• EXERCISE DESCRIPTION:
Below are entries with pictures among them; reproduce exactly, and only, the lines from the one containing "It is the live-bacteria" down to the one containing "Frame 1016, 0:02:35", without the pictures.

Source records

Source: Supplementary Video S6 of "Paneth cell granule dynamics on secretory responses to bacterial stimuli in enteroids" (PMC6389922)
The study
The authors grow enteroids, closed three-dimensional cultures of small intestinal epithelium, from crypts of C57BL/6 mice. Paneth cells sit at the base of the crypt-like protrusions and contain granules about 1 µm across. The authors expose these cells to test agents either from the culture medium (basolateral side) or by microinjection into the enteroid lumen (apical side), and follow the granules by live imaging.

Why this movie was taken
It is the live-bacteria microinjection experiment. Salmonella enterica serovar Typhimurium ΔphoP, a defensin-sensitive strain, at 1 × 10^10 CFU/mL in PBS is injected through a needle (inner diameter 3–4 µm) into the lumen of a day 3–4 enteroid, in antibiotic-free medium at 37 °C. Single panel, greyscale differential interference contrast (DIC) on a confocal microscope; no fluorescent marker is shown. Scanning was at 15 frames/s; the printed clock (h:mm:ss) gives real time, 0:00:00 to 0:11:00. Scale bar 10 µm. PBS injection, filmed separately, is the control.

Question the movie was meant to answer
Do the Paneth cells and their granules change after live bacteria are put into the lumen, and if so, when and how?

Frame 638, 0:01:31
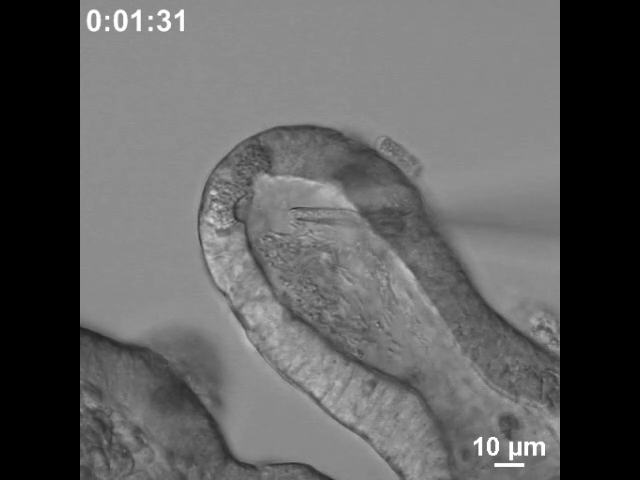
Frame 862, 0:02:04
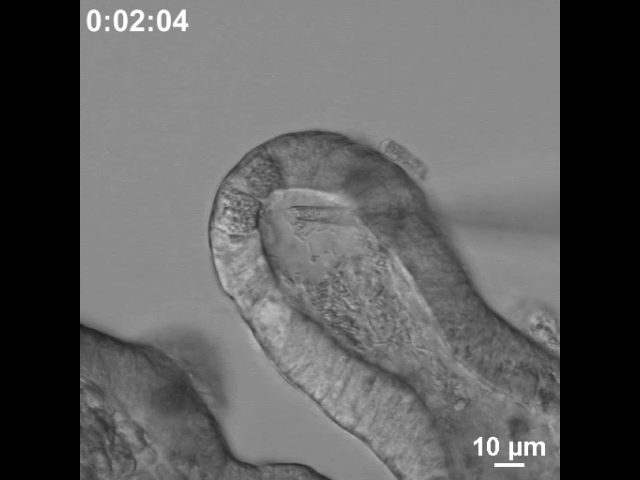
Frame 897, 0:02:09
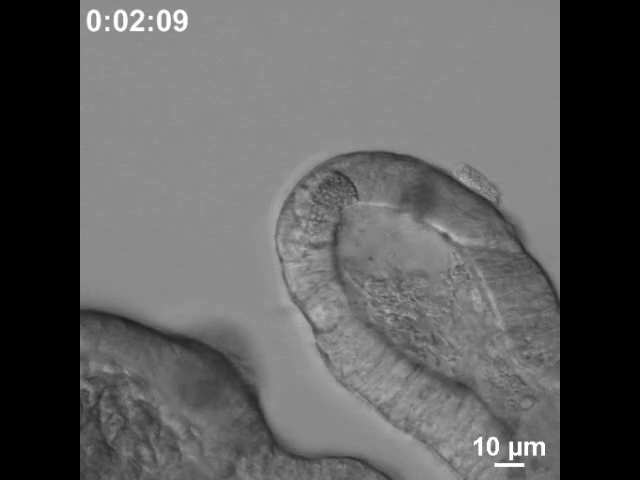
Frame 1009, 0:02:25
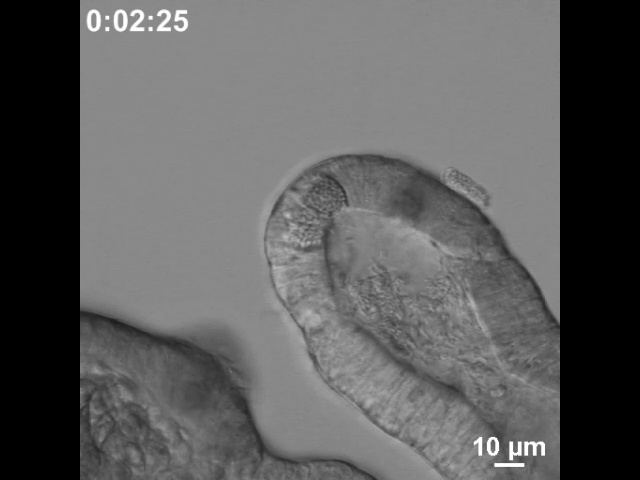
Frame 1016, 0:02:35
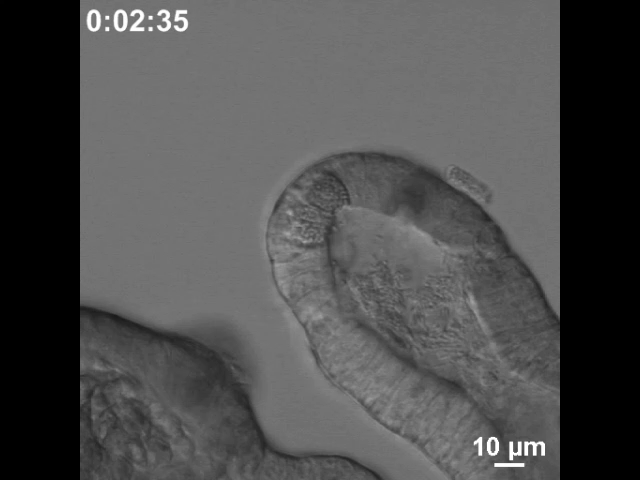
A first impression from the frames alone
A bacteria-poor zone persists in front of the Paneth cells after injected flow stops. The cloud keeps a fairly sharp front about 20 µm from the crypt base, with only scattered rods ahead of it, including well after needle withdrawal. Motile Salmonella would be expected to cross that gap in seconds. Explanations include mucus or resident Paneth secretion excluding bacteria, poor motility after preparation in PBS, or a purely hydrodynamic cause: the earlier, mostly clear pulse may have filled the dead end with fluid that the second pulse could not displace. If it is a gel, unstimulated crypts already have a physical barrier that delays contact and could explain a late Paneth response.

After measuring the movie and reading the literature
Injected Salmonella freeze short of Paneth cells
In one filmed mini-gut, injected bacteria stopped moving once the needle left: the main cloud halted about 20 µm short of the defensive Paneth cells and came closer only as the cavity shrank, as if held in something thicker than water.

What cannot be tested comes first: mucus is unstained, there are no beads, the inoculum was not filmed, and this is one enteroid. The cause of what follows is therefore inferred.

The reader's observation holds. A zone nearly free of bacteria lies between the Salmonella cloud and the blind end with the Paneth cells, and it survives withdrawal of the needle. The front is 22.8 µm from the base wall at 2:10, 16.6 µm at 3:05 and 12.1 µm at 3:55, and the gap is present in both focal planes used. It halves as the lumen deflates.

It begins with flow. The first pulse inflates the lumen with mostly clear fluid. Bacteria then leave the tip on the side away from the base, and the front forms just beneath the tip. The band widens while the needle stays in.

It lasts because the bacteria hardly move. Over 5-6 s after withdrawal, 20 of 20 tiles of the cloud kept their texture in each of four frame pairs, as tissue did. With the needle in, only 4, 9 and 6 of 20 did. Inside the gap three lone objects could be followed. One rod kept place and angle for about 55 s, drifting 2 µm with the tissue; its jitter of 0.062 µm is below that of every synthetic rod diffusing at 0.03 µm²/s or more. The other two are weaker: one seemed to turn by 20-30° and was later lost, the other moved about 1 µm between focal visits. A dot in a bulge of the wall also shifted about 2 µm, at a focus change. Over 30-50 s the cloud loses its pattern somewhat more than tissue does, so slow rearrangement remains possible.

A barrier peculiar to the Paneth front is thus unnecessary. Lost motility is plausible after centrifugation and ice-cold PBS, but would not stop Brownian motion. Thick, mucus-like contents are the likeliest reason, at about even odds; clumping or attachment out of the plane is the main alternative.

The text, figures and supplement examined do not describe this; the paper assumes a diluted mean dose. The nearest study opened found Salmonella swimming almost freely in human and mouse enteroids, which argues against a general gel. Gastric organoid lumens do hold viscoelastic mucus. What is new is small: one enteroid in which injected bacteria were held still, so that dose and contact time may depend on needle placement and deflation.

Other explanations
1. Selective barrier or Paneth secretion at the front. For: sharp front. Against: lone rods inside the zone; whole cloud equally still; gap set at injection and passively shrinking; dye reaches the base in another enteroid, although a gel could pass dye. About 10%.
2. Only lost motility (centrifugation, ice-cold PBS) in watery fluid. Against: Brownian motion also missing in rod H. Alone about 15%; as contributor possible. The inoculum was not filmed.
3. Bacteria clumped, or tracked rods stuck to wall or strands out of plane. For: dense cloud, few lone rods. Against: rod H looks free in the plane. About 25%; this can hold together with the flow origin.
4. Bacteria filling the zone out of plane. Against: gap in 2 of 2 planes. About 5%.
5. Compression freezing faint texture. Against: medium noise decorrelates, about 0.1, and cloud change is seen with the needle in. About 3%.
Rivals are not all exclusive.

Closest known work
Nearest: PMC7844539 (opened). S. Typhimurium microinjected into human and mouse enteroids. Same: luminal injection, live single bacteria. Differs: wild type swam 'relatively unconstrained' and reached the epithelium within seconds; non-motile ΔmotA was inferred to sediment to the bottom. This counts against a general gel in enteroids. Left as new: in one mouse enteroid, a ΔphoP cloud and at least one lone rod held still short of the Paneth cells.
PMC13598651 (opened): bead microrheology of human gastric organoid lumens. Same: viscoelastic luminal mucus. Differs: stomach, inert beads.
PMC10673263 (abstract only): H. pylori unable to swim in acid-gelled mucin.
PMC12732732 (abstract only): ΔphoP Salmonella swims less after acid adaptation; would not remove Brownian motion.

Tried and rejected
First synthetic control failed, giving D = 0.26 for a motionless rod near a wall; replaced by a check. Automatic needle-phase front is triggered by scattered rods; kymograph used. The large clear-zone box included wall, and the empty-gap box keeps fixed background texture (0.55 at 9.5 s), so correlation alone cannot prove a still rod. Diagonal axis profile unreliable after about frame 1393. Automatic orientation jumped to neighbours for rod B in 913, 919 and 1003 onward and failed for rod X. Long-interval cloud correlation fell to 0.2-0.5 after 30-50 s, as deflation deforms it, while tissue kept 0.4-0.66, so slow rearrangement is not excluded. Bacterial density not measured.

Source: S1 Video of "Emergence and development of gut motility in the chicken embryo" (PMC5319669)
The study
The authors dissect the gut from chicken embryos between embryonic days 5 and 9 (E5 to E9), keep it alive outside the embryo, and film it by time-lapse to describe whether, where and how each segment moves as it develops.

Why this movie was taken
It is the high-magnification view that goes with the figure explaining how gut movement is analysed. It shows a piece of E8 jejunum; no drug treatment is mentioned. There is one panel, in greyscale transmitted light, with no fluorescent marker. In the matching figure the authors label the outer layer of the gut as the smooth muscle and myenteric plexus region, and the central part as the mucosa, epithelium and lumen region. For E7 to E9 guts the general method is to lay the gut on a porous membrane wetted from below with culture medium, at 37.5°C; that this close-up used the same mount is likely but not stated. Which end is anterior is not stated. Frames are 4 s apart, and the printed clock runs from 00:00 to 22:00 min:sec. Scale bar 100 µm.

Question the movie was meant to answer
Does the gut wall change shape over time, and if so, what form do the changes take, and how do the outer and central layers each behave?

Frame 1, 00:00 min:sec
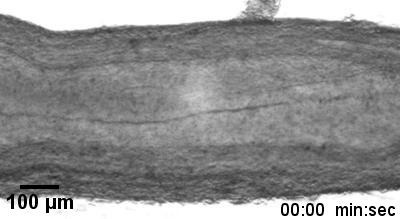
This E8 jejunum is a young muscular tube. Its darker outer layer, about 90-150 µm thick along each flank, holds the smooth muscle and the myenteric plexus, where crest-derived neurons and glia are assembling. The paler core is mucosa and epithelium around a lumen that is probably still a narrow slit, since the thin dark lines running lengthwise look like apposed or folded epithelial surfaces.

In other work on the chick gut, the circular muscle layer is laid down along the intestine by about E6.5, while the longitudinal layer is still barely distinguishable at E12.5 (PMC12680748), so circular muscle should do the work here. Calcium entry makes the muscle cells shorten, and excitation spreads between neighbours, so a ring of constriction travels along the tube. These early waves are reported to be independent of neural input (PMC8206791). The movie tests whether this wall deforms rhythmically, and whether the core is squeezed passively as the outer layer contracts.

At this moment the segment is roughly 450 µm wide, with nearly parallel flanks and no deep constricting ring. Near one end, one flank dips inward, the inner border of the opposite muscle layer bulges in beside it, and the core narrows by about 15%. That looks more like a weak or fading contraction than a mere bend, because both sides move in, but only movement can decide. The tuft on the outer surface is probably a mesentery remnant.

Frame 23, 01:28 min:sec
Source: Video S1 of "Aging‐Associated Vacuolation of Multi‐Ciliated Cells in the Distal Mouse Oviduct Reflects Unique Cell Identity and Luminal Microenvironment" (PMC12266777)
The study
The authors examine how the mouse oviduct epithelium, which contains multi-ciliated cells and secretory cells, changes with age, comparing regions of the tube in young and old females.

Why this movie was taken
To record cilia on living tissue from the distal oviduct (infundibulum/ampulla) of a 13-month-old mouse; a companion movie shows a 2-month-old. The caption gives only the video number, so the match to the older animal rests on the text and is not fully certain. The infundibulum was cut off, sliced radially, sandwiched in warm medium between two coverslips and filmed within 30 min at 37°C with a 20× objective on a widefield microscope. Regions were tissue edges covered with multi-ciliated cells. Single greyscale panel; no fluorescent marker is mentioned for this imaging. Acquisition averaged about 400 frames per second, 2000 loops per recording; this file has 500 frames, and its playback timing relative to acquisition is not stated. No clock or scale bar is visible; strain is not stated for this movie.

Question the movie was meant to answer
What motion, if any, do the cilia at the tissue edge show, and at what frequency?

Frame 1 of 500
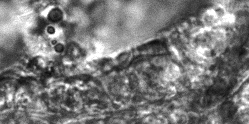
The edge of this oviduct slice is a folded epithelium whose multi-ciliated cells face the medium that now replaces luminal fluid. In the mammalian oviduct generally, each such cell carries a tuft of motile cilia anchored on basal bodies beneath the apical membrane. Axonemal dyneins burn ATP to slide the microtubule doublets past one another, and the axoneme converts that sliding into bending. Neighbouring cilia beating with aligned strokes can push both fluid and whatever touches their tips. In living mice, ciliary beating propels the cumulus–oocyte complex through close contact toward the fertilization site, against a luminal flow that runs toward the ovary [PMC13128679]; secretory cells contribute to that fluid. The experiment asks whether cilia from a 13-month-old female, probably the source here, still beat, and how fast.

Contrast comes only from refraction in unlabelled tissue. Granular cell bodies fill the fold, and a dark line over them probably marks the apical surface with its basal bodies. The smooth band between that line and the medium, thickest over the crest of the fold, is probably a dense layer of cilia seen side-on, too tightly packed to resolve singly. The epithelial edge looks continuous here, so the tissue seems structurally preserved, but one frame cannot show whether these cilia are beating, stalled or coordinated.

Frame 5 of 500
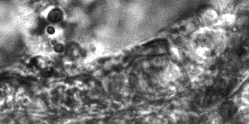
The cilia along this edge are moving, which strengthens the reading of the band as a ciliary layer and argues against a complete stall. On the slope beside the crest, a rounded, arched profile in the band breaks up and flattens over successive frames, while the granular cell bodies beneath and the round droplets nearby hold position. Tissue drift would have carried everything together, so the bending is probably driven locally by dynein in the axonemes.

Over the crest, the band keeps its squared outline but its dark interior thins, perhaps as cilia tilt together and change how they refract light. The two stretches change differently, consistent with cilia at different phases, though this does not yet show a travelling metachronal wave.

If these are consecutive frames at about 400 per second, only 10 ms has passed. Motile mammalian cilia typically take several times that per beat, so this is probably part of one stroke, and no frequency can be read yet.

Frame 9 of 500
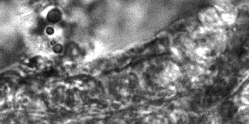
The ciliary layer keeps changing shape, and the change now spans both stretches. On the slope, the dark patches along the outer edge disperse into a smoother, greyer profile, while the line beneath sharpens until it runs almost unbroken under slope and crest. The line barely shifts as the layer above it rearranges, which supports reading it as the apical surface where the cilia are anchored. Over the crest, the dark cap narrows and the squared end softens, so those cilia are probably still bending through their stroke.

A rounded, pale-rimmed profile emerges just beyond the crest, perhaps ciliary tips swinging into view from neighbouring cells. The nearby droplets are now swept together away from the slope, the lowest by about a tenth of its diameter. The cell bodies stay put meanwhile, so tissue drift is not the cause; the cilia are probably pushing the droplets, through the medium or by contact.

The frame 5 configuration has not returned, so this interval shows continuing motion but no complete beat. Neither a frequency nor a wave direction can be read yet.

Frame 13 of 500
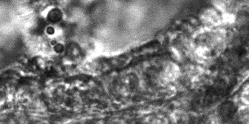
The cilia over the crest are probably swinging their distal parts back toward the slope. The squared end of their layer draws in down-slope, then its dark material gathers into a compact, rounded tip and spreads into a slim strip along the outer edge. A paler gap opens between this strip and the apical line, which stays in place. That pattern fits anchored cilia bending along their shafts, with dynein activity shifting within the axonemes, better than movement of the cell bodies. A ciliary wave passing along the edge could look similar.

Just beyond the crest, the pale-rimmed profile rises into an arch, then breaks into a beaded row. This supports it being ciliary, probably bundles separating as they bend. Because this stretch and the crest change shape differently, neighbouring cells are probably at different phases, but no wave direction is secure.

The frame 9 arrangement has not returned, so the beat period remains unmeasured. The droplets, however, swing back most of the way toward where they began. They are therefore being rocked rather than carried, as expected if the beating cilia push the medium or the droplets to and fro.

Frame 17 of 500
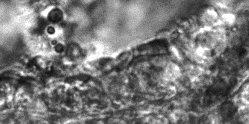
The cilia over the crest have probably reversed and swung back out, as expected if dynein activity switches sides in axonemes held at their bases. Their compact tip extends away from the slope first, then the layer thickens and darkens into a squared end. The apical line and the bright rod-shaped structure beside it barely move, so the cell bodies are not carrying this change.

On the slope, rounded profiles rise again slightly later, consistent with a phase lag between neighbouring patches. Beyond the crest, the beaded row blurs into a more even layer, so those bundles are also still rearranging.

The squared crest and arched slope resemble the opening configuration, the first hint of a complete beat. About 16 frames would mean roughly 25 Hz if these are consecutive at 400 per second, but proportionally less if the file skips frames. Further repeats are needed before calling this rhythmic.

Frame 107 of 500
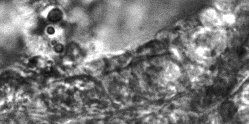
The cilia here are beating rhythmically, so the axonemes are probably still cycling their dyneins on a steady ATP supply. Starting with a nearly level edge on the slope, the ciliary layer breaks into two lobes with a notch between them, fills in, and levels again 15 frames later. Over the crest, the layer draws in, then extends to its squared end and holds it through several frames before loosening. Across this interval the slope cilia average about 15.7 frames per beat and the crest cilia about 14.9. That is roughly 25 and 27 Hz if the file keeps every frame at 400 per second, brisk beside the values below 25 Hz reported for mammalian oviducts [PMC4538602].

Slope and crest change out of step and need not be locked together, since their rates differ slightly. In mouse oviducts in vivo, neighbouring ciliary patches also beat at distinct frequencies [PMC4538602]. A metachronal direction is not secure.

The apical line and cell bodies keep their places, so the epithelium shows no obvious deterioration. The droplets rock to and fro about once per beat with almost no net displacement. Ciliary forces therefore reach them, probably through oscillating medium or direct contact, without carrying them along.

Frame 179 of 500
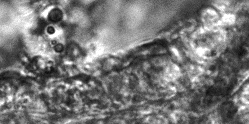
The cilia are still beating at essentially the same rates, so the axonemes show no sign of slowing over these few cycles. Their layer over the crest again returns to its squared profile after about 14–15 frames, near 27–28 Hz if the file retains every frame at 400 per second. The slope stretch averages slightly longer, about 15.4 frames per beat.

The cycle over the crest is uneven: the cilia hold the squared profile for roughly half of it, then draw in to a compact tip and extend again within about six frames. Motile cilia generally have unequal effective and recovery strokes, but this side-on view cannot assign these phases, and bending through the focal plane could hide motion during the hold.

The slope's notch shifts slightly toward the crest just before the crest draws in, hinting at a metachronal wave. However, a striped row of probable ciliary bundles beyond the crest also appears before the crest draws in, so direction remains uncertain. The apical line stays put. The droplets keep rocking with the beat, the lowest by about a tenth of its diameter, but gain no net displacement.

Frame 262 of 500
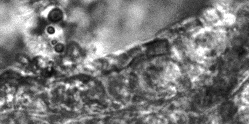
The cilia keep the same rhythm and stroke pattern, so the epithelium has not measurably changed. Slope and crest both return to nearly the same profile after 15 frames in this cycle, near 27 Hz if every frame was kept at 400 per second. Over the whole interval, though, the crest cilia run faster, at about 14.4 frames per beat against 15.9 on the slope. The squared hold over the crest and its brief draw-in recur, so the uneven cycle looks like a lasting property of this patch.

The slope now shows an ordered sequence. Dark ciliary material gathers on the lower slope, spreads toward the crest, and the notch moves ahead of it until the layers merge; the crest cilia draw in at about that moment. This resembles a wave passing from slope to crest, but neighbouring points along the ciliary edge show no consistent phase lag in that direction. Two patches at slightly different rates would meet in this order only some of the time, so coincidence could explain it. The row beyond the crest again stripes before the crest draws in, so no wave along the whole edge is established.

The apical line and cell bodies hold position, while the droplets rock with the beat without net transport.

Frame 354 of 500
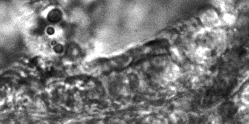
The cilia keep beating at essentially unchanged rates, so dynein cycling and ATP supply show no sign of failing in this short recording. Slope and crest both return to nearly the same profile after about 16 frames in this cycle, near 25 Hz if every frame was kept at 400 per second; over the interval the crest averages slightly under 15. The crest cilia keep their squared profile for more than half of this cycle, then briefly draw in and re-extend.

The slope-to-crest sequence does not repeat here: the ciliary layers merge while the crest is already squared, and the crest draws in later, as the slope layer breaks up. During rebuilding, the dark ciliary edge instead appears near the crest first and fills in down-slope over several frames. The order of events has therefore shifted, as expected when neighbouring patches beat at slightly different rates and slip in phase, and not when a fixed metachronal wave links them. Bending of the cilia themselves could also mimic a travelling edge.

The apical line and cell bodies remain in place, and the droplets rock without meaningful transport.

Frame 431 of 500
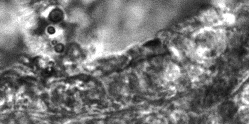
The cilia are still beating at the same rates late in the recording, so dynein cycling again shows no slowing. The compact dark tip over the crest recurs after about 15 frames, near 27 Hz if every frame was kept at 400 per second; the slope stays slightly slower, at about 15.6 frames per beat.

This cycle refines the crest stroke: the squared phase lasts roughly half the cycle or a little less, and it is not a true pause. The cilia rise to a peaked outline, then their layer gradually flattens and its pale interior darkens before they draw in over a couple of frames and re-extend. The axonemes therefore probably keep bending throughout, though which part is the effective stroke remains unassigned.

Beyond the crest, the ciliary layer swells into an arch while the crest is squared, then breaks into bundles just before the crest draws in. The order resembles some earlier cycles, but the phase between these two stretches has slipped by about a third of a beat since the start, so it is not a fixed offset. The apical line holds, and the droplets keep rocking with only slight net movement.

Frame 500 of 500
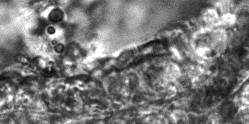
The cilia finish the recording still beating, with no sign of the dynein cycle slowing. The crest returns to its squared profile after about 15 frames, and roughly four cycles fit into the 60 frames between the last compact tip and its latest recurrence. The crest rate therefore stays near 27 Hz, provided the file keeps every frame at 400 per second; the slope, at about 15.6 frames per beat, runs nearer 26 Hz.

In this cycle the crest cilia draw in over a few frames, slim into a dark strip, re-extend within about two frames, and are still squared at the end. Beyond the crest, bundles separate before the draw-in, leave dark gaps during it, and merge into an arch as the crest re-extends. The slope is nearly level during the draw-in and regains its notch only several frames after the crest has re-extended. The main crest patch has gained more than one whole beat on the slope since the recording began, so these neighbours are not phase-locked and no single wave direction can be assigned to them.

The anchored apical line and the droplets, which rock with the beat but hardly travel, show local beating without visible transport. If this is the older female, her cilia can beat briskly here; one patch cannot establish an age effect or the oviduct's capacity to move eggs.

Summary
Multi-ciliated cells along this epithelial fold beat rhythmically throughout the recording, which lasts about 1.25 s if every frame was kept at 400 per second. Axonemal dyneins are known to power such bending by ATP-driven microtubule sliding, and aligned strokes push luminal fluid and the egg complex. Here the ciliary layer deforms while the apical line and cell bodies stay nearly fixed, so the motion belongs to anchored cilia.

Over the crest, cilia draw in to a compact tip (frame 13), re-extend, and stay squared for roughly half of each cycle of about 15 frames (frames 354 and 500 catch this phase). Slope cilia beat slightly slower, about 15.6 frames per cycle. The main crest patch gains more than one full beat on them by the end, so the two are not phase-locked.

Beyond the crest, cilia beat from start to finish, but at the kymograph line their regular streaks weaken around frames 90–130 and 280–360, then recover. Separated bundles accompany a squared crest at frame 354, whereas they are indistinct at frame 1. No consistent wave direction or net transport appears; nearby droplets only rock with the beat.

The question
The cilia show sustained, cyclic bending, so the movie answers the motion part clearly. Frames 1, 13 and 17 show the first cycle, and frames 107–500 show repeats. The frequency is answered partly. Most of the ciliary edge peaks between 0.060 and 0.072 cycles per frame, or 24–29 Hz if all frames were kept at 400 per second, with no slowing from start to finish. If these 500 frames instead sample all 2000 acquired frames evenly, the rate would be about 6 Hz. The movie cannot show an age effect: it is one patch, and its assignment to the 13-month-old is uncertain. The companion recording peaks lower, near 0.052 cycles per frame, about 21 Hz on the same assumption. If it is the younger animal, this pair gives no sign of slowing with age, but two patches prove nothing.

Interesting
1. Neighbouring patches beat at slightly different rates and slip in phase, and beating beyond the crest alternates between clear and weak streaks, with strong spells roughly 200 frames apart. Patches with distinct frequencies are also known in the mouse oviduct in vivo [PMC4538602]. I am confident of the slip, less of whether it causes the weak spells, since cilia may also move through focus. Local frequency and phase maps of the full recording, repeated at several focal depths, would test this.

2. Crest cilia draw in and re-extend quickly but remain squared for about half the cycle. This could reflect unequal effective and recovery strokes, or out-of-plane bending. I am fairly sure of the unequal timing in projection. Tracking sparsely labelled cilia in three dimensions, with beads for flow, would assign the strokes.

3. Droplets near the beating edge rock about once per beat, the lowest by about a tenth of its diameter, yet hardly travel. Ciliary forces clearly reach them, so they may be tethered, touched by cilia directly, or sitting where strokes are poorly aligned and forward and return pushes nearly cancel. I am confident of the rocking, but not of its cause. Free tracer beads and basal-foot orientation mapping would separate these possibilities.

• OUTPUT:
It is the live-bacteria microinjection experiment. Salmonella enterica serovar Typhimurium ΔphoP, a defensin-sensitive strain, at 1 × 10^10 CFU/mL in PBS is injected through a needle (inner diameter 3–4 µm) into the lumen of a day 3–4 enteroid, in antibiotic-free medium at 37 °C. Single panel, greyscale differential interference contrast (DIC) on a confocal microscope; no fluorescent marker is shown. Scanning was at 15 frames/s; the printed clock (h:mm:ss) gives real time, 0:00:00 to 0:11:00. Scale bar 10 µm. PBS injection, filmed separately, is the control.

Question the movie was meant to answer
Do the Paneth cells and their granules change after live bacteria are put into the lumen, and if so, when and how?

Frame 638, 0:01:31
Frame 862, 0:02:04
Frame 897, 0:02:09
Frame 1009, 0:02:25
Frame 1016, 0:02:35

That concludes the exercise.